Examine the records and identify each line that includes the string "development". Copy those lines.

─── SUPPLIED DATA

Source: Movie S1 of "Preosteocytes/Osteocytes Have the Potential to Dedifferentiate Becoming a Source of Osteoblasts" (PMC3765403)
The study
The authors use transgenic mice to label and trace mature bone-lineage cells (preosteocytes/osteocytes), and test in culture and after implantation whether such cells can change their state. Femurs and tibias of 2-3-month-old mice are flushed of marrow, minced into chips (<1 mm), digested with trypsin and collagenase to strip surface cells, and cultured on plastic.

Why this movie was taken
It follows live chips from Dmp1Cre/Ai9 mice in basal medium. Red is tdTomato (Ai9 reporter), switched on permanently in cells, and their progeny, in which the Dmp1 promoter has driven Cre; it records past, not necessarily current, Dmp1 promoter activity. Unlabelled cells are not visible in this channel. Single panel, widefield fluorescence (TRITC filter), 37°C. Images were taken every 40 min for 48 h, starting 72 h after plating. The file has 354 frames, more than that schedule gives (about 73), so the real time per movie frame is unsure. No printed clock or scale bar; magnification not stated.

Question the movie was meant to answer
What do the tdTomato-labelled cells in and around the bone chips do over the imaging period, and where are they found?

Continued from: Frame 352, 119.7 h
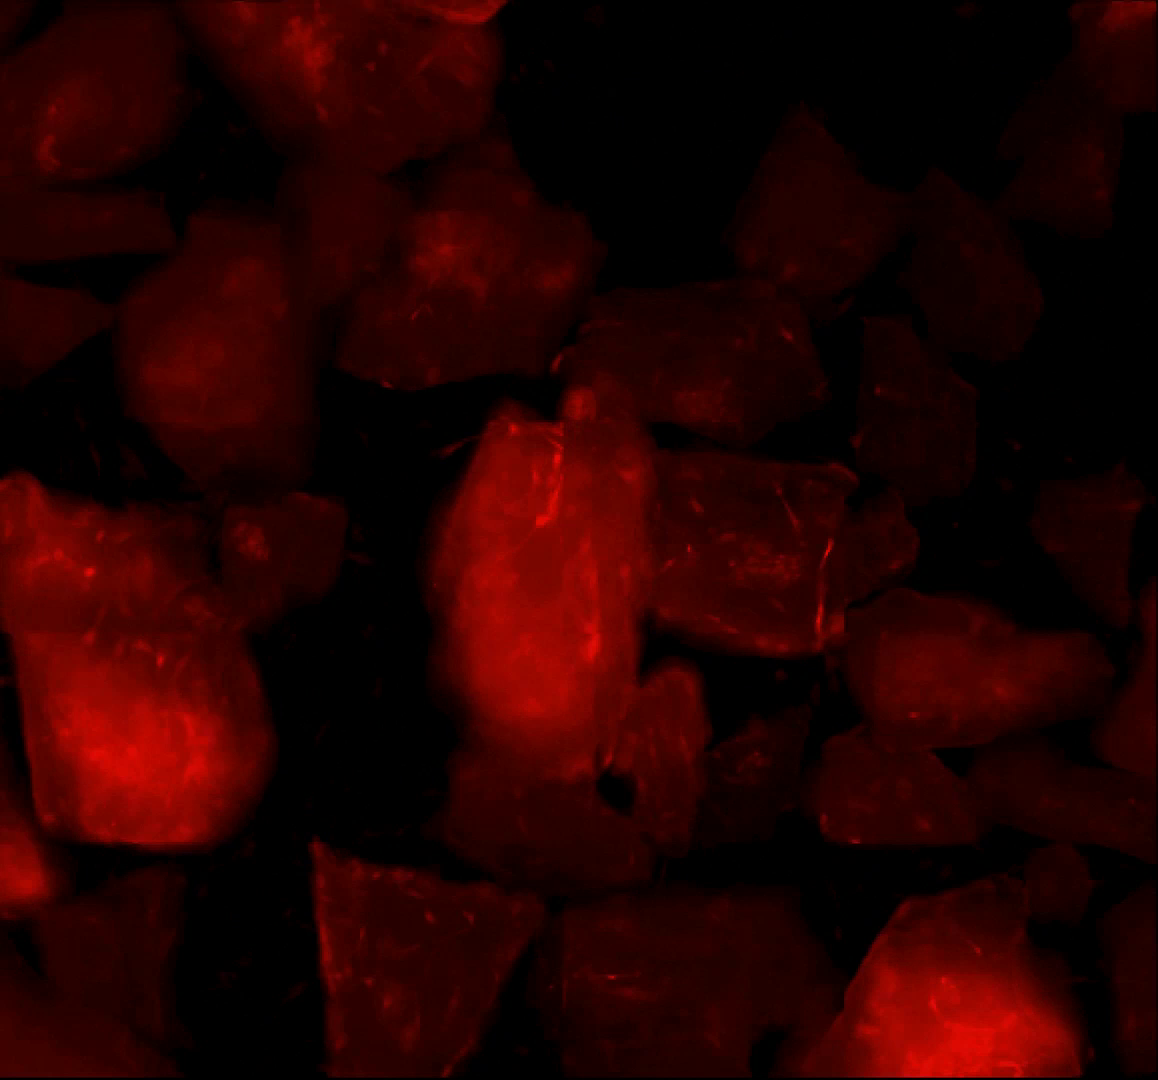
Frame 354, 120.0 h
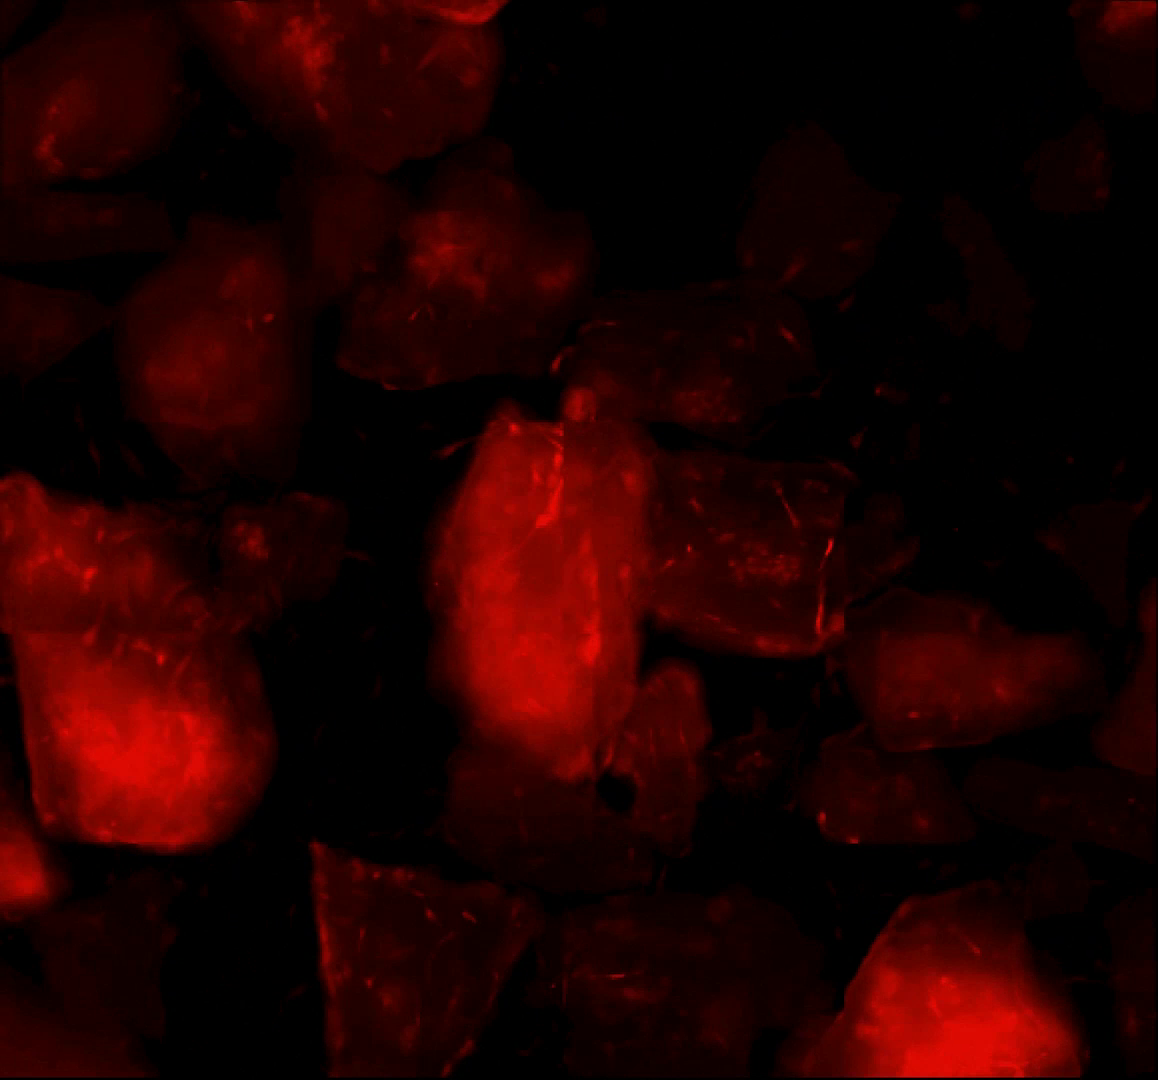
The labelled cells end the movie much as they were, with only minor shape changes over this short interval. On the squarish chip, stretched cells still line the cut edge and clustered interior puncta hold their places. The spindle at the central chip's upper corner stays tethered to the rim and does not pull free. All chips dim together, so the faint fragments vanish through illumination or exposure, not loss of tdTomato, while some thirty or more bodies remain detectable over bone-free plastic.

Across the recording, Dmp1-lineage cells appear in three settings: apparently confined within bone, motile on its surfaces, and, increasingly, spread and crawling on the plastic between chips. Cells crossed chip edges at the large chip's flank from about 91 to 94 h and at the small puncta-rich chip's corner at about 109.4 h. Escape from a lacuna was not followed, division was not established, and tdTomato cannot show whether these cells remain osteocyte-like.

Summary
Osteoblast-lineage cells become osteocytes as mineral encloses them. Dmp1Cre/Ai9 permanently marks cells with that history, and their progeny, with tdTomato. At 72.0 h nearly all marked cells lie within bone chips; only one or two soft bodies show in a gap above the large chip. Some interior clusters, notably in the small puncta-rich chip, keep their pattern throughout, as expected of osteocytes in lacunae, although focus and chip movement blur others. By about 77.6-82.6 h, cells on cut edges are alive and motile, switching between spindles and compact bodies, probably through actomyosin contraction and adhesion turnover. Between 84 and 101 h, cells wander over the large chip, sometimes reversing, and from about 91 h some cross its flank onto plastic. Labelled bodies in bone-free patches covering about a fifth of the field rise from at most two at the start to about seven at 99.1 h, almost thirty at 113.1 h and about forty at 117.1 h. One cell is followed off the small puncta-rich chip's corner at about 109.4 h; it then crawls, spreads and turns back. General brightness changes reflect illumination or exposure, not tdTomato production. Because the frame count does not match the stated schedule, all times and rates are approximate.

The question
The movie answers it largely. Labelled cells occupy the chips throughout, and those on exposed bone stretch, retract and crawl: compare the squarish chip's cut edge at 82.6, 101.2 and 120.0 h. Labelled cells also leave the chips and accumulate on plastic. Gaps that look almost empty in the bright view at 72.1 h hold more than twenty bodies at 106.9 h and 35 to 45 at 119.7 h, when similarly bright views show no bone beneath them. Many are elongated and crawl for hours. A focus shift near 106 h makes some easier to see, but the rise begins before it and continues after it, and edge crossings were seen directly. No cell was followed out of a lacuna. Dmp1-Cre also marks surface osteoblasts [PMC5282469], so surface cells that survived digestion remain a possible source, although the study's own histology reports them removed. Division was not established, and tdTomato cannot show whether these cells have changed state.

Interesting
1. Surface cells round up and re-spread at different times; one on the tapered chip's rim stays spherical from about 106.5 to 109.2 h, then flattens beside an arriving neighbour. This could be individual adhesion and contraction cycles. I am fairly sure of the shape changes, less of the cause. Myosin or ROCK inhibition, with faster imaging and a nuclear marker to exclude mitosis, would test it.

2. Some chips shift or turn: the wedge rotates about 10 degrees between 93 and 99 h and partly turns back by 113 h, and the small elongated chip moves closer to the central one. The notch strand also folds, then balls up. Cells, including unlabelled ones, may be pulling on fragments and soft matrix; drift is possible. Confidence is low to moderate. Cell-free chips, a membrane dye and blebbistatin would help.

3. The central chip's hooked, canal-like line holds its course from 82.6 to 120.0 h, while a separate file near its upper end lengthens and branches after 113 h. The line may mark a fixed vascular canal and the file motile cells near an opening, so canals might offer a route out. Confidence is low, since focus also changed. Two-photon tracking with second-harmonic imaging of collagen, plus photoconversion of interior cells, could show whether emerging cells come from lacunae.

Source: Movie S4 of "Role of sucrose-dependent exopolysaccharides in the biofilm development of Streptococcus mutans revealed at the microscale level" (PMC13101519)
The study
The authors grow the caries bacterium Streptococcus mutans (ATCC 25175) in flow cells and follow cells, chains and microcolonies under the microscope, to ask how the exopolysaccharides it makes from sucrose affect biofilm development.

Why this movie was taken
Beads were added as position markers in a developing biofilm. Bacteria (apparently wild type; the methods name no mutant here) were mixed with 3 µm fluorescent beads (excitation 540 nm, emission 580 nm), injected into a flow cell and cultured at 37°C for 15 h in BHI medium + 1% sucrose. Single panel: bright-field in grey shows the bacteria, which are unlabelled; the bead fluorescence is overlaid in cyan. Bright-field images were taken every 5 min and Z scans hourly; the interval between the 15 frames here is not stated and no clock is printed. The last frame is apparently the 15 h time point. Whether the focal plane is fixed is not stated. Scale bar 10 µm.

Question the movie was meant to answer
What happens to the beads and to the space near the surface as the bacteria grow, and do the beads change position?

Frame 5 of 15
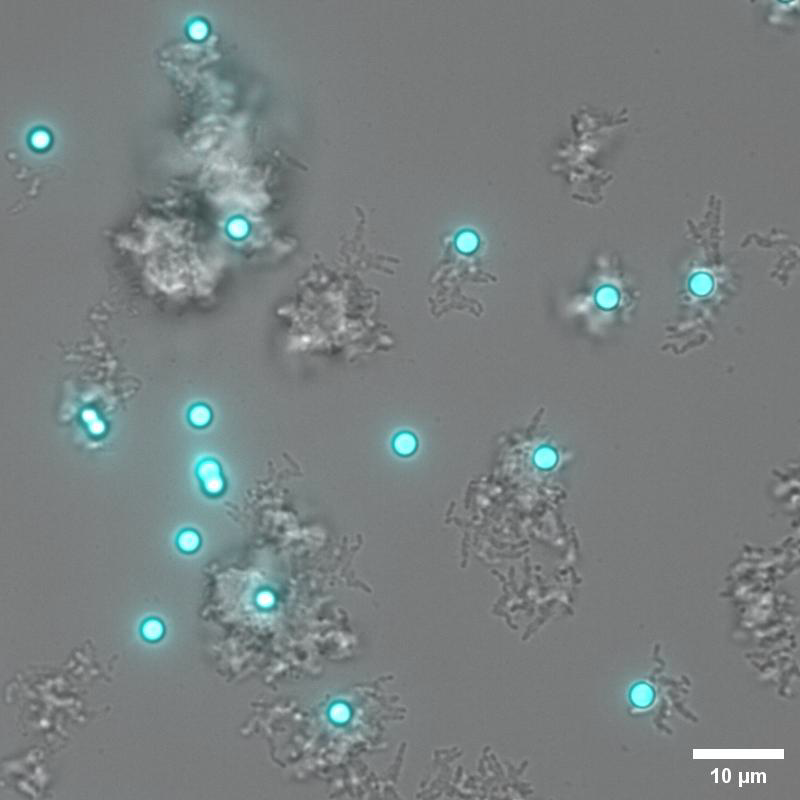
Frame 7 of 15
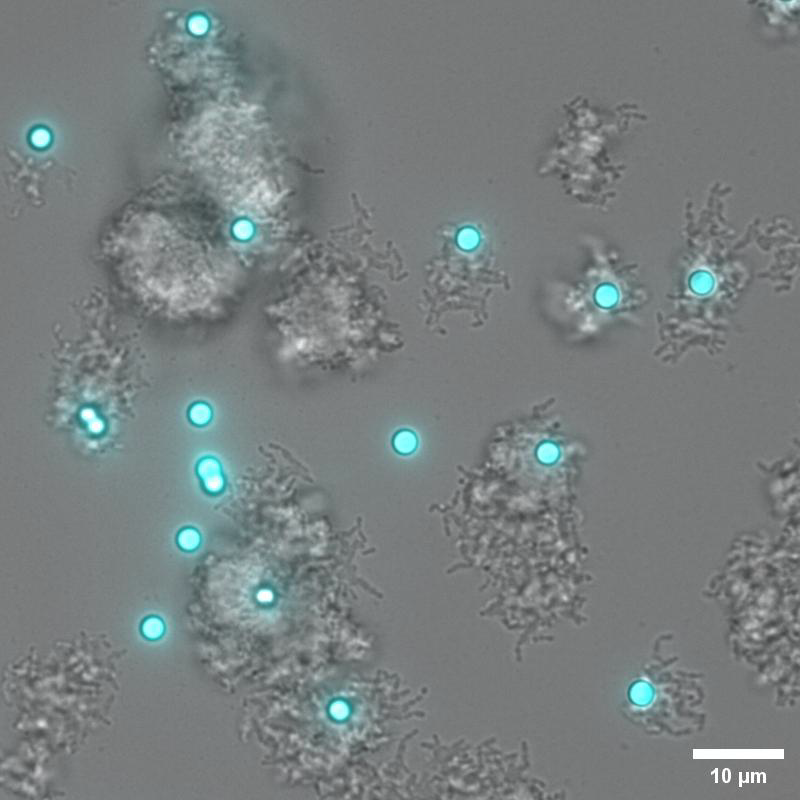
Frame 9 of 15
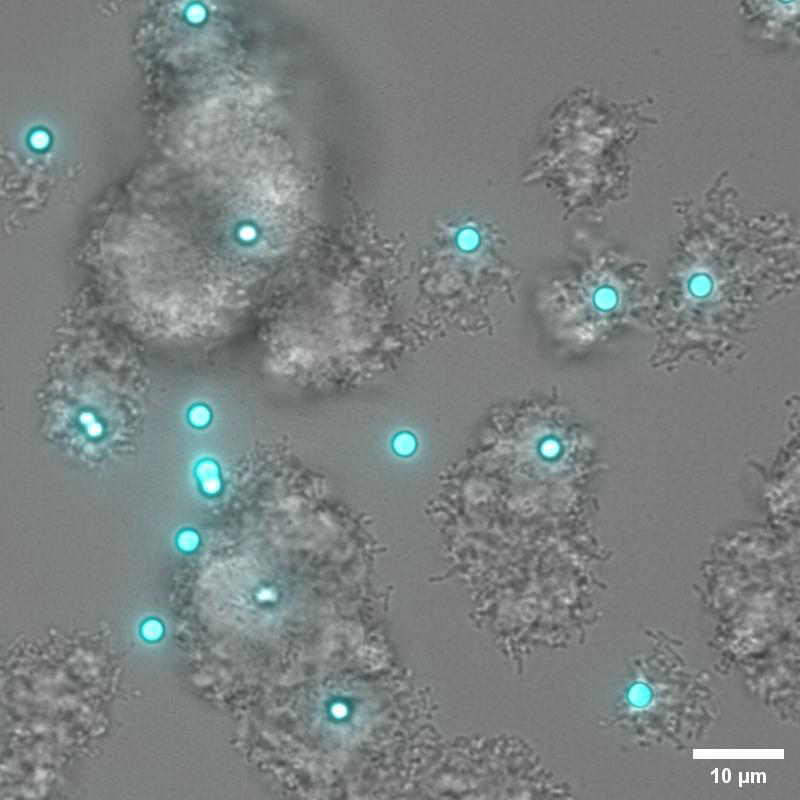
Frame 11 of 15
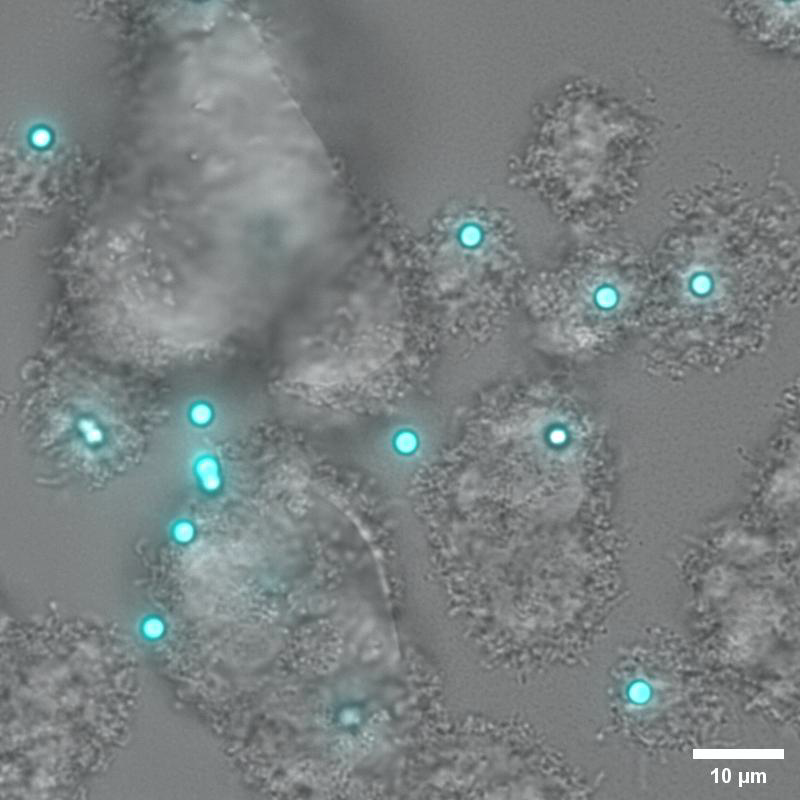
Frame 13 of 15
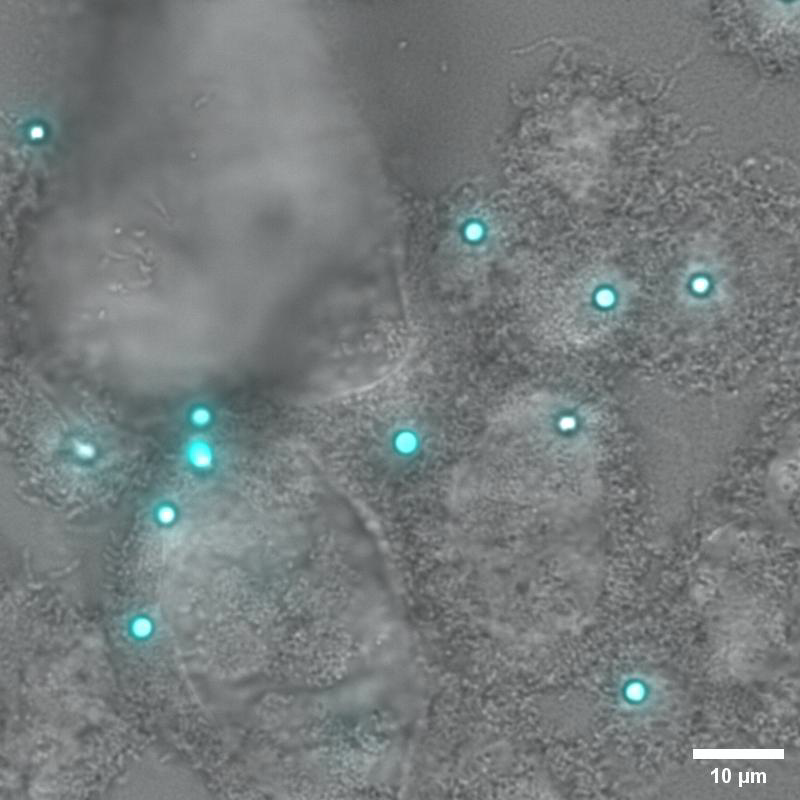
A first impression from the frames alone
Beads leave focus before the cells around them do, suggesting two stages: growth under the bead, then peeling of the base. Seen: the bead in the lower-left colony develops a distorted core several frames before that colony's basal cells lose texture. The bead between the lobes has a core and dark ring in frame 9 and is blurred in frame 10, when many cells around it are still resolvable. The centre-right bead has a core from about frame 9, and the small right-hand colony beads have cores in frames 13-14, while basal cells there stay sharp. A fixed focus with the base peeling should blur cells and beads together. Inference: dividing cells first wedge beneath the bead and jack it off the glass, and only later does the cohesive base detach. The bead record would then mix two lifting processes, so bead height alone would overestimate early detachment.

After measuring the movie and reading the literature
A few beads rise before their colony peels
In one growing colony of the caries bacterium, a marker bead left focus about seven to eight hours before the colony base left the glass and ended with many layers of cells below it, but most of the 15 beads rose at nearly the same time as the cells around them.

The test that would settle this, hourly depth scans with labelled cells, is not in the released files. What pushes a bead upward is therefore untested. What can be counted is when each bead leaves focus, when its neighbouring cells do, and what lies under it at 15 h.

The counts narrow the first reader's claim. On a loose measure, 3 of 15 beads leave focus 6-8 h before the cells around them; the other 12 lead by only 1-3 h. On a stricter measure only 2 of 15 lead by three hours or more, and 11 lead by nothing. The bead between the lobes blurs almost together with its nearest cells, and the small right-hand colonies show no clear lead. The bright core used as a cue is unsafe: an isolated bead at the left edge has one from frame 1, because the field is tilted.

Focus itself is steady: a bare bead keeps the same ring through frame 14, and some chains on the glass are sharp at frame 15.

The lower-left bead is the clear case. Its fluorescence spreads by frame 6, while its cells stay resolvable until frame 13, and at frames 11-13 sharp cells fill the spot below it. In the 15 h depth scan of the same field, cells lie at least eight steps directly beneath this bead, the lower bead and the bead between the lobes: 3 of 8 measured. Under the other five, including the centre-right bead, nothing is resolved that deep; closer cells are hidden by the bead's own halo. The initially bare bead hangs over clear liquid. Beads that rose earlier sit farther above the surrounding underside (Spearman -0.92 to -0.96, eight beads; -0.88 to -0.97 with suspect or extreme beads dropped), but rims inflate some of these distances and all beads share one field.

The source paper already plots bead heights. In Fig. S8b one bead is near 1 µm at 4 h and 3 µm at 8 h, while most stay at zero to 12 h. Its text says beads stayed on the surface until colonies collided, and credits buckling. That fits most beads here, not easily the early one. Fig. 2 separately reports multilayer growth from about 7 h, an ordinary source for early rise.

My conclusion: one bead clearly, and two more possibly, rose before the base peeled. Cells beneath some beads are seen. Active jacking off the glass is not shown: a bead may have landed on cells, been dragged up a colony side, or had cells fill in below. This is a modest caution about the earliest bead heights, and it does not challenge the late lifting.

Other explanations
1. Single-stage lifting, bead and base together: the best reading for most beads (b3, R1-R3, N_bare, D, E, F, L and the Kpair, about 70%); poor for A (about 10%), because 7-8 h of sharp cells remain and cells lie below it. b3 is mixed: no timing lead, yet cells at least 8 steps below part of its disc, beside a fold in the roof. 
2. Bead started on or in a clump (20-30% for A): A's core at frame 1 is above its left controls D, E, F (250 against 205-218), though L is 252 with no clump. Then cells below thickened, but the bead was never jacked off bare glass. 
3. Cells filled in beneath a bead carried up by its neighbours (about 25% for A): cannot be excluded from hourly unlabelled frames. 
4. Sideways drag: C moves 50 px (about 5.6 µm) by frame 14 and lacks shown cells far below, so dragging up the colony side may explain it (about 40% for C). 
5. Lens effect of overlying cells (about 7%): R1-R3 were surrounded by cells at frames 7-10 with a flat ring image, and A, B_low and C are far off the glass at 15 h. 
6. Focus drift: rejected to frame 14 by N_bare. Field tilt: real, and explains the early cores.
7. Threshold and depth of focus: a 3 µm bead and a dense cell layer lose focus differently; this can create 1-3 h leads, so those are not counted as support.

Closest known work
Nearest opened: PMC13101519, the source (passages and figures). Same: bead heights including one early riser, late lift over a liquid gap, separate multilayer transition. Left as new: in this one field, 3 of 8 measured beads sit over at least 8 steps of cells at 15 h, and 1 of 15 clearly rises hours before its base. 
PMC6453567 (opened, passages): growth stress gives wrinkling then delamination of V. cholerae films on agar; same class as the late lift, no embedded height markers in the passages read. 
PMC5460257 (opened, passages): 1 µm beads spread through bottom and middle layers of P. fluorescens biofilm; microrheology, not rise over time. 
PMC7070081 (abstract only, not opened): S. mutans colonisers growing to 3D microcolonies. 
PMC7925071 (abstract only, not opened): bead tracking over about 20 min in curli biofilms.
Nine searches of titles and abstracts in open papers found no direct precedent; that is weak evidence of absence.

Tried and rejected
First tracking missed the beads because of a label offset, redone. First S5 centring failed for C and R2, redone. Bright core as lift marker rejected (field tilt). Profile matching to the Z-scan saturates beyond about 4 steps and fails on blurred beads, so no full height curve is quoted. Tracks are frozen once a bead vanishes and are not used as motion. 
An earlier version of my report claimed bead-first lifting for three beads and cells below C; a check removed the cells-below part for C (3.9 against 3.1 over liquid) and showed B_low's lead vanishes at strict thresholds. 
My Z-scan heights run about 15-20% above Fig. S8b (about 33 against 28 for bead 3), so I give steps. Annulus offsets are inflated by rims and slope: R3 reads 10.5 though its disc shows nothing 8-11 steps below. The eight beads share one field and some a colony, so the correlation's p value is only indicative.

──────

→ **RESPONSE**
Source: Movie S4 of "Role of sucrose-dependent exopolysaccharides in the biofilm development of Streptococcus mutans revealed at the microscale level" (PMC13101519)
The authors grow the caries bacterium Streptococcus mutans (ATCC 25175) in flow cells and follow cells, chains and microcolonies under the microscope, to ask how the exopolysaccharides it makes from sucrose affect biofilm development.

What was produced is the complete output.